(Source records)
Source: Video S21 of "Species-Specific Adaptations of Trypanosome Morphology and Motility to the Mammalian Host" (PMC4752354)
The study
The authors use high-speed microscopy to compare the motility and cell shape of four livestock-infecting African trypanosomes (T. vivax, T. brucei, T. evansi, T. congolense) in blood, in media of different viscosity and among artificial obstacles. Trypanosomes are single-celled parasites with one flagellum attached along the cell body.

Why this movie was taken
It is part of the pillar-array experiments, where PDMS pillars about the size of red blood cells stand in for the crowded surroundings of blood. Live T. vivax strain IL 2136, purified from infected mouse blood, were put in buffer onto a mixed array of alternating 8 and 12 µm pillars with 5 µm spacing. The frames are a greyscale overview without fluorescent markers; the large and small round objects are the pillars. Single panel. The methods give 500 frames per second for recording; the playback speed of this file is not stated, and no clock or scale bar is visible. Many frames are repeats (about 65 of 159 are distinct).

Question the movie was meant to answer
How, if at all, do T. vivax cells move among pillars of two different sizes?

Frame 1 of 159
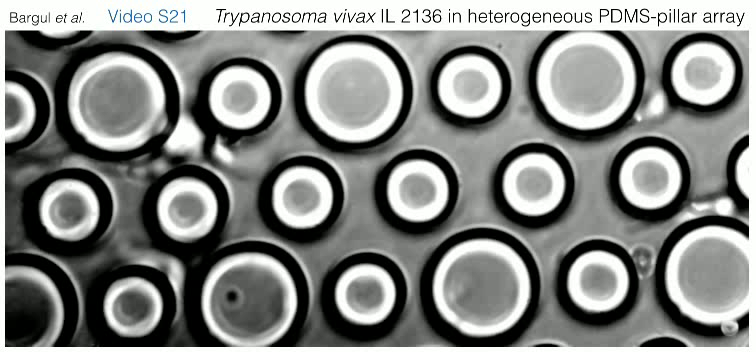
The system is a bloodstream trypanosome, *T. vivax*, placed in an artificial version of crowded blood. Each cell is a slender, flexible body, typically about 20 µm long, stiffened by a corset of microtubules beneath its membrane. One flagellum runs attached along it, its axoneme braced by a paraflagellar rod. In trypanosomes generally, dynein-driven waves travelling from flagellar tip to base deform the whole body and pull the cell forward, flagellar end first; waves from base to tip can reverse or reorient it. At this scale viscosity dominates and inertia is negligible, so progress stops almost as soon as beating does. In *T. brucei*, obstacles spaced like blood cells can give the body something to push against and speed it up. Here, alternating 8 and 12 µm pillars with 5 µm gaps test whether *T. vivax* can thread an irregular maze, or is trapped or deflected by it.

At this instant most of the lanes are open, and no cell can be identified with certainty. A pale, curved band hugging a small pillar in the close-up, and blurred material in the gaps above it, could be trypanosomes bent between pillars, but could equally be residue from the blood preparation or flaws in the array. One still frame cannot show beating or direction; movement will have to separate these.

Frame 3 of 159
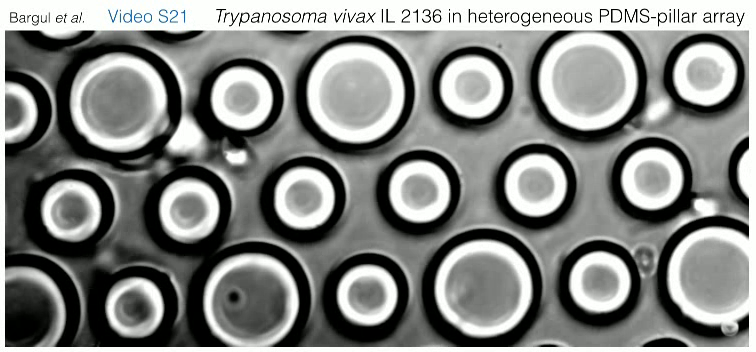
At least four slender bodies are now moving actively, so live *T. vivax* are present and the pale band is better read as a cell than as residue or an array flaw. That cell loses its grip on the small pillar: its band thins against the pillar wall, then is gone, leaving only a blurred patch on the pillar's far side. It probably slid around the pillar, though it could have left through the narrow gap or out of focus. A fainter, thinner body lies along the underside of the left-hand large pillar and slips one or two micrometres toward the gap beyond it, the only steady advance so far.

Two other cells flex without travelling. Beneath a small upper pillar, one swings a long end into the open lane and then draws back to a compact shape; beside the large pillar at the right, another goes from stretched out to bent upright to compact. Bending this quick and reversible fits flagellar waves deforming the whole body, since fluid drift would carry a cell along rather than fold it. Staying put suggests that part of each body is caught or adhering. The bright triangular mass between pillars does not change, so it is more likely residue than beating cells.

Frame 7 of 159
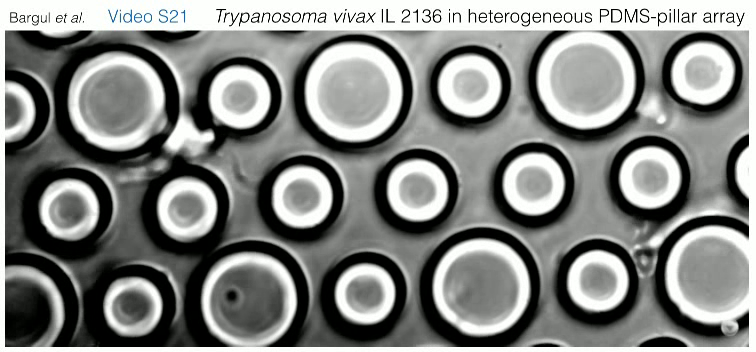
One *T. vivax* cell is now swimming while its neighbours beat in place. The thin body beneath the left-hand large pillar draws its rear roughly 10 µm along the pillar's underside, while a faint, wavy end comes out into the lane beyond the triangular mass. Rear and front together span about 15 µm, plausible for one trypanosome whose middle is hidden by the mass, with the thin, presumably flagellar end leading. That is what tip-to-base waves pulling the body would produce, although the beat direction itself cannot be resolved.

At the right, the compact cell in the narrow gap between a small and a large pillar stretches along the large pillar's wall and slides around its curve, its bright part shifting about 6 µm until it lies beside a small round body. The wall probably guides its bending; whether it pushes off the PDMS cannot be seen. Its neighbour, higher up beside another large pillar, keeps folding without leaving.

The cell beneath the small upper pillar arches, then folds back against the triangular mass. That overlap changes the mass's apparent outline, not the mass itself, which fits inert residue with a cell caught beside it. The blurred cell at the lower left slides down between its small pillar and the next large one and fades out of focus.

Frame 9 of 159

...

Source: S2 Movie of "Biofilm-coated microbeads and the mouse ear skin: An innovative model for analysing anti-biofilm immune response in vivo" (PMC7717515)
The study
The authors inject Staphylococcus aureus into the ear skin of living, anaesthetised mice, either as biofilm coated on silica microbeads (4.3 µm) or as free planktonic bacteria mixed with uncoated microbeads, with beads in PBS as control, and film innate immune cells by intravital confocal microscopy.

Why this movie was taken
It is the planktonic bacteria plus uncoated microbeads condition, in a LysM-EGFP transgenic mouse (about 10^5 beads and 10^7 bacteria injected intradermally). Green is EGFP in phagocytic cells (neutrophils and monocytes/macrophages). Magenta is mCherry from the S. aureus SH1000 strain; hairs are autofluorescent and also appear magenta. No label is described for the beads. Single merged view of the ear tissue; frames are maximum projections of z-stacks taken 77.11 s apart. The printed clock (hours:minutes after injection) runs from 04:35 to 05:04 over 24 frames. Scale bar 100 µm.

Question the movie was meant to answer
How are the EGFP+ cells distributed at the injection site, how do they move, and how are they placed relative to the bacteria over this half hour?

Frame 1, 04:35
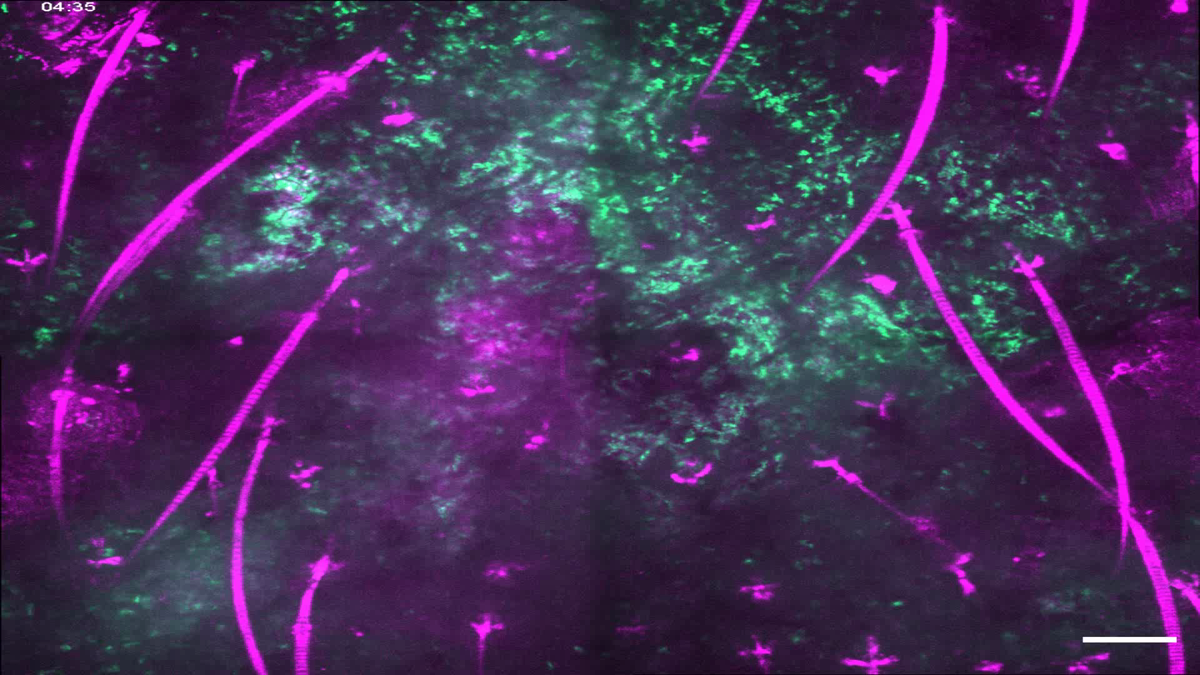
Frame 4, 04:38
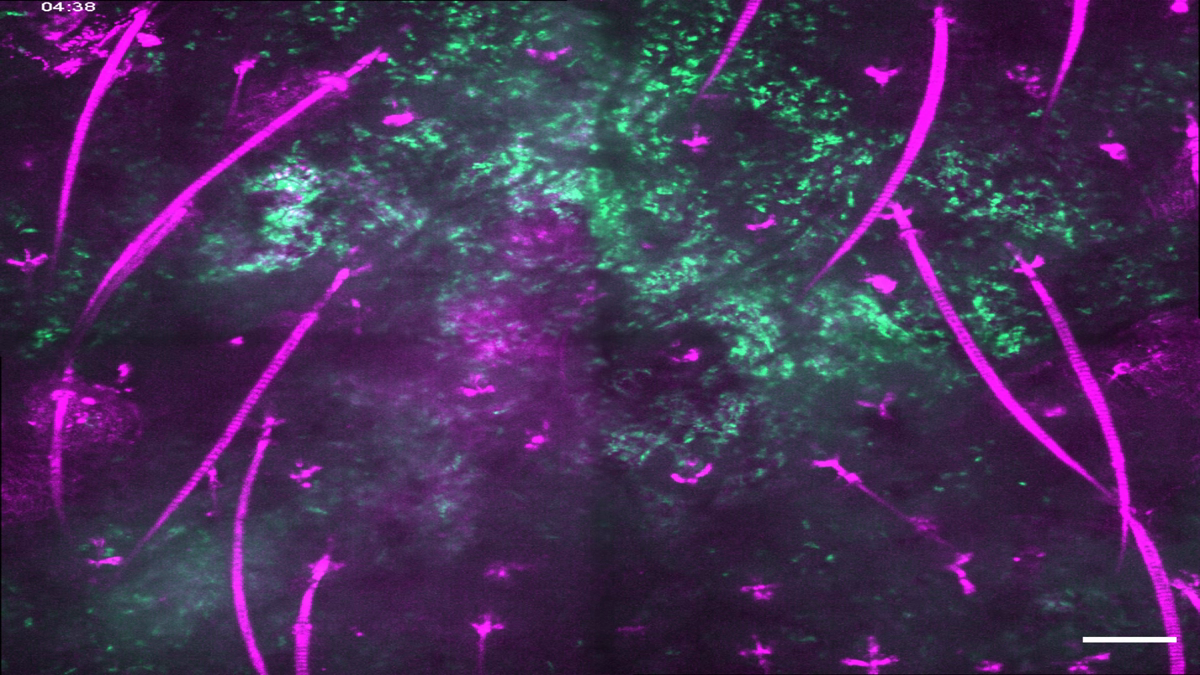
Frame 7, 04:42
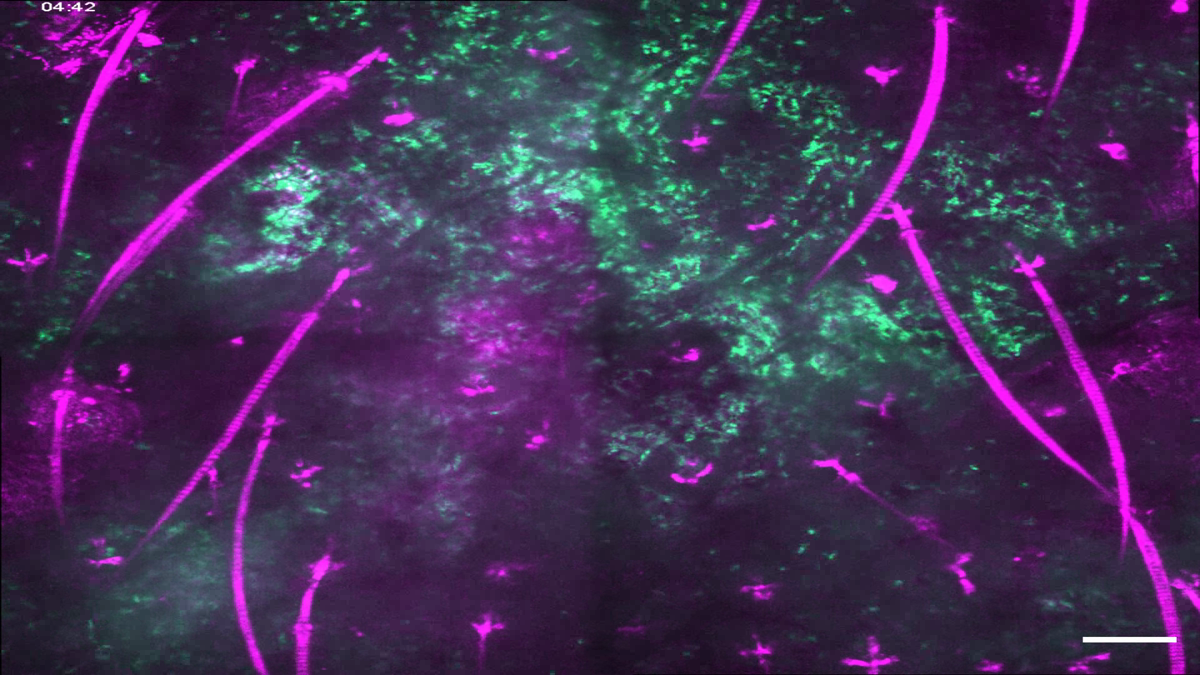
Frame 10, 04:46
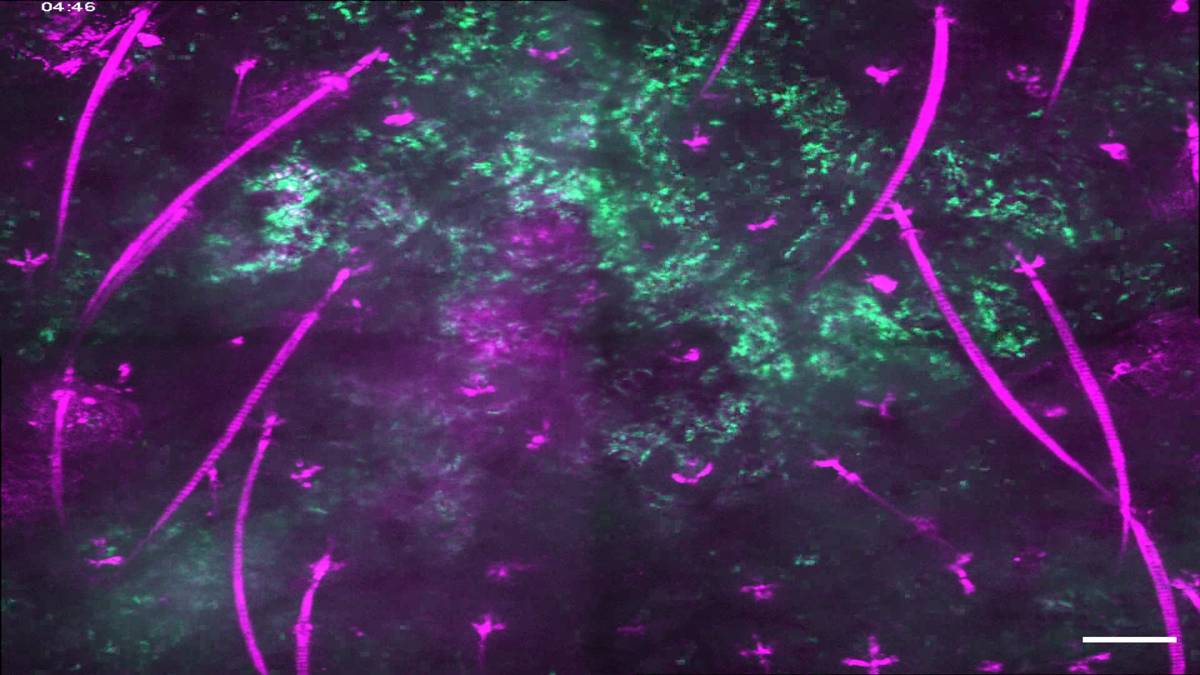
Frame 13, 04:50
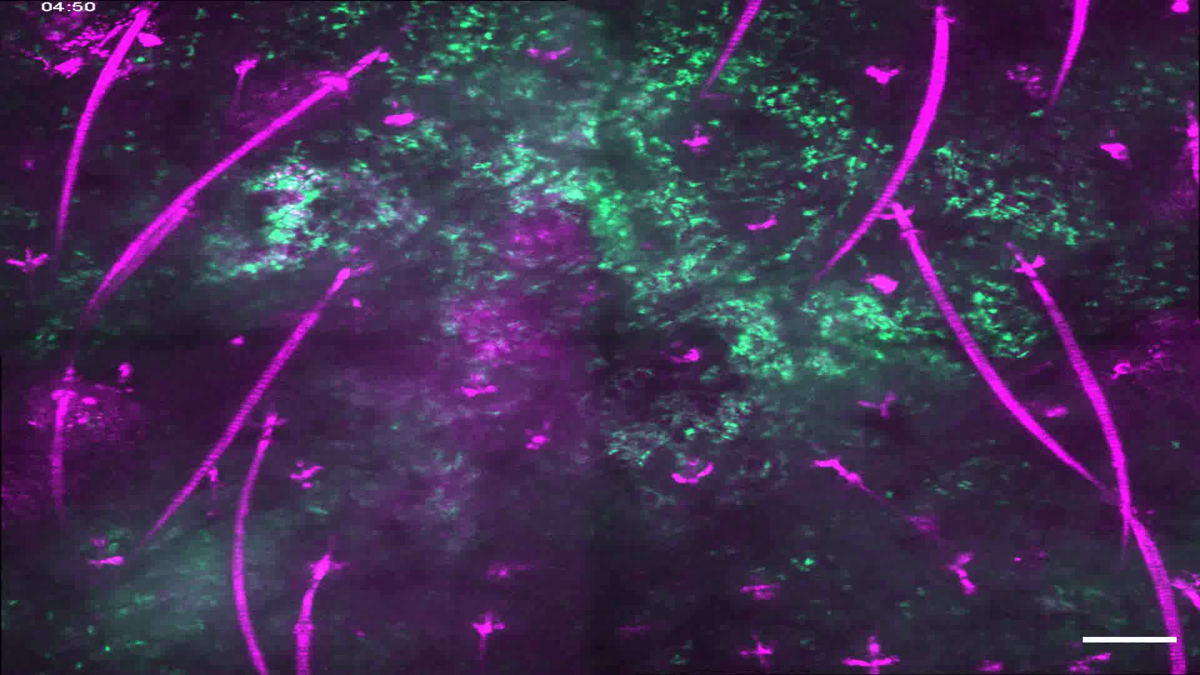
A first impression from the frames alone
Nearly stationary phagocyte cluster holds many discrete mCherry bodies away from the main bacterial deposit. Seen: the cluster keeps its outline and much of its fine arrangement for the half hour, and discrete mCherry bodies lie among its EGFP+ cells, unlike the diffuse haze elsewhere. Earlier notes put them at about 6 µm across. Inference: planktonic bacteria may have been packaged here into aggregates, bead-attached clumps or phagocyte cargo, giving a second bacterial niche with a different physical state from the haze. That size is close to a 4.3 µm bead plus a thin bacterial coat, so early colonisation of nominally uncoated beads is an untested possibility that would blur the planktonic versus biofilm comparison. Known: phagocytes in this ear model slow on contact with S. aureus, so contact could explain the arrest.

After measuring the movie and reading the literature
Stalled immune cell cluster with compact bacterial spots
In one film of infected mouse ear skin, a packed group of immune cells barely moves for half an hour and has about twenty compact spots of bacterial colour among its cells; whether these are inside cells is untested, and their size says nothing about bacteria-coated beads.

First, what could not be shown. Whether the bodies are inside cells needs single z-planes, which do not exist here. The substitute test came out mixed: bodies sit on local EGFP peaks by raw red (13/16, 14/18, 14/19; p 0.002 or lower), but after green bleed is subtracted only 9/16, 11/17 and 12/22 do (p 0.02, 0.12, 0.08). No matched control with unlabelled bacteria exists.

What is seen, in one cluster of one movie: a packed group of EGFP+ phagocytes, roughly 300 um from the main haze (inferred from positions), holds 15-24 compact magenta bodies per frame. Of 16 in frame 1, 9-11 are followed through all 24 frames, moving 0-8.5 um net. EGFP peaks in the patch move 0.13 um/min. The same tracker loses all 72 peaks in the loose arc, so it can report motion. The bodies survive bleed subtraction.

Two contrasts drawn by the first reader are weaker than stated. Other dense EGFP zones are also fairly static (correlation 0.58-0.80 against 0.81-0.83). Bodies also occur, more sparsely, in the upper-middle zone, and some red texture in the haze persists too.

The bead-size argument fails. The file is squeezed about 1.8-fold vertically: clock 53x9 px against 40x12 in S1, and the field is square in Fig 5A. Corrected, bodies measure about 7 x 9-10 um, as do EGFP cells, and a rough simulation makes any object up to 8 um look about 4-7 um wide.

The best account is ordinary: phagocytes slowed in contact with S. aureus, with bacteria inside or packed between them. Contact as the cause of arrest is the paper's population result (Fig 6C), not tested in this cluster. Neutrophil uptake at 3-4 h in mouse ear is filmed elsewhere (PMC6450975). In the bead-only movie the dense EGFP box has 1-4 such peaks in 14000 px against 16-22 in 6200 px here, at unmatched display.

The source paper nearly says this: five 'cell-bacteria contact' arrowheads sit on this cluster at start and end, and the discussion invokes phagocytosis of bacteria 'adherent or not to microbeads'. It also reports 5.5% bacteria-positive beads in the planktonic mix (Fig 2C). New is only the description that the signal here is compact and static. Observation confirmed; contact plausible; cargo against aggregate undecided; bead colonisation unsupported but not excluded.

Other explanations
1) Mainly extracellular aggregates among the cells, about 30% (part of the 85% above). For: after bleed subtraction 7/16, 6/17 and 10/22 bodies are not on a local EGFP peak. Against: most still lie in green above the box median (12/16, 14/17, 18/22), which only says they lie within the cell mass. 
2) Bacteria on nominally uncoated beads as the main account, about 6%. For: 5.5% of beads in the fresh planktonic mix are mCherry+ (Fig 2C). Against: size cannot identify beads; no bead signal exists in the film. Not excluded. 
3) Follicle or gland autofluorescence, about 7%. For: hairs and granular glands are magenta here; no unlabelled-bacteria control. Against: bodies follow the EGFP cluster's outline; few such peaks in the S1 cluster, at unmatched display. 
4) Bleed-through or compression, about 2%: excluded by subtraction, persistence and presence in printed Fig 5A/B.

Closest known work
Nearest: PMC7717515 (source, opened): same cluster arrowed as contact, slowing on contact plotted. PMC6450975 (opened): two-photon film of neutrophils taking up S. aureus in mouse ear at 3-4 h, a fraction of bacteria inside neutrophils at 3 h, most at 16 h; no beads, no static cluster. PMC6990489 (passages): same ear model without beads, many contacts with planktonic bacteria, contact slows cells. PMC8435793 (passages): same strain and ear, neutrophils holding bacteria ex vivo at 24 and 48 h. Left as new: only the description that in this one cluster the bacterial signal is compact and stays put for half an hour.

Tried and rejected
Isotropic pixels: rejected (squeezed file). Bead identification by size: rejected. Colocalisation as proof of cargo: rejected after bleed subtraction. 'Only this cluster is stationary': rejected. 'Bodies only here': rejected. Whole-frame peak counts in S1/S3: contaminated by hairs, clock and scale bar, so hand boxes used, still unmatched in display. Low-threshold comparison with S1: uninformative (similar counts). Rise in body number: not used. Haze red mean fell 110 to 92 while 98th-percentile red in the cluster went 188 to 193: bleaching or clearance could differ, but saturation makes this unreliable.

# WHAT TO DO
Could you return all lines from the records that include the word "injection"?

# YOUR SOLUTION
It is the planktonic bacteria plus uncoated microbeads condition, in a LysM-EGFP transgenic mouse (about 10^5 beads and 10^7 bacteria injected intradermally). Green is EGFP in phagocytic cells (neutrophils and monocytes/macrophages). Magenta is mCherry from the S. aureus SH1000 strain; hairs are autofluorescent and also appear magenta. No label is described for the beads. Single merged view of the ear tissue; frames are maximum projections of z-stacks taken 77.11 s apart. The printed clock (hours:minutes after injection) runs from 04:35 to 05:04 over 24 frames. Scale bar 100 µm.
How are the EGFP+ cells distributed at the injection site, how do they move, and how are they placed relative to the bacteria over this half hour?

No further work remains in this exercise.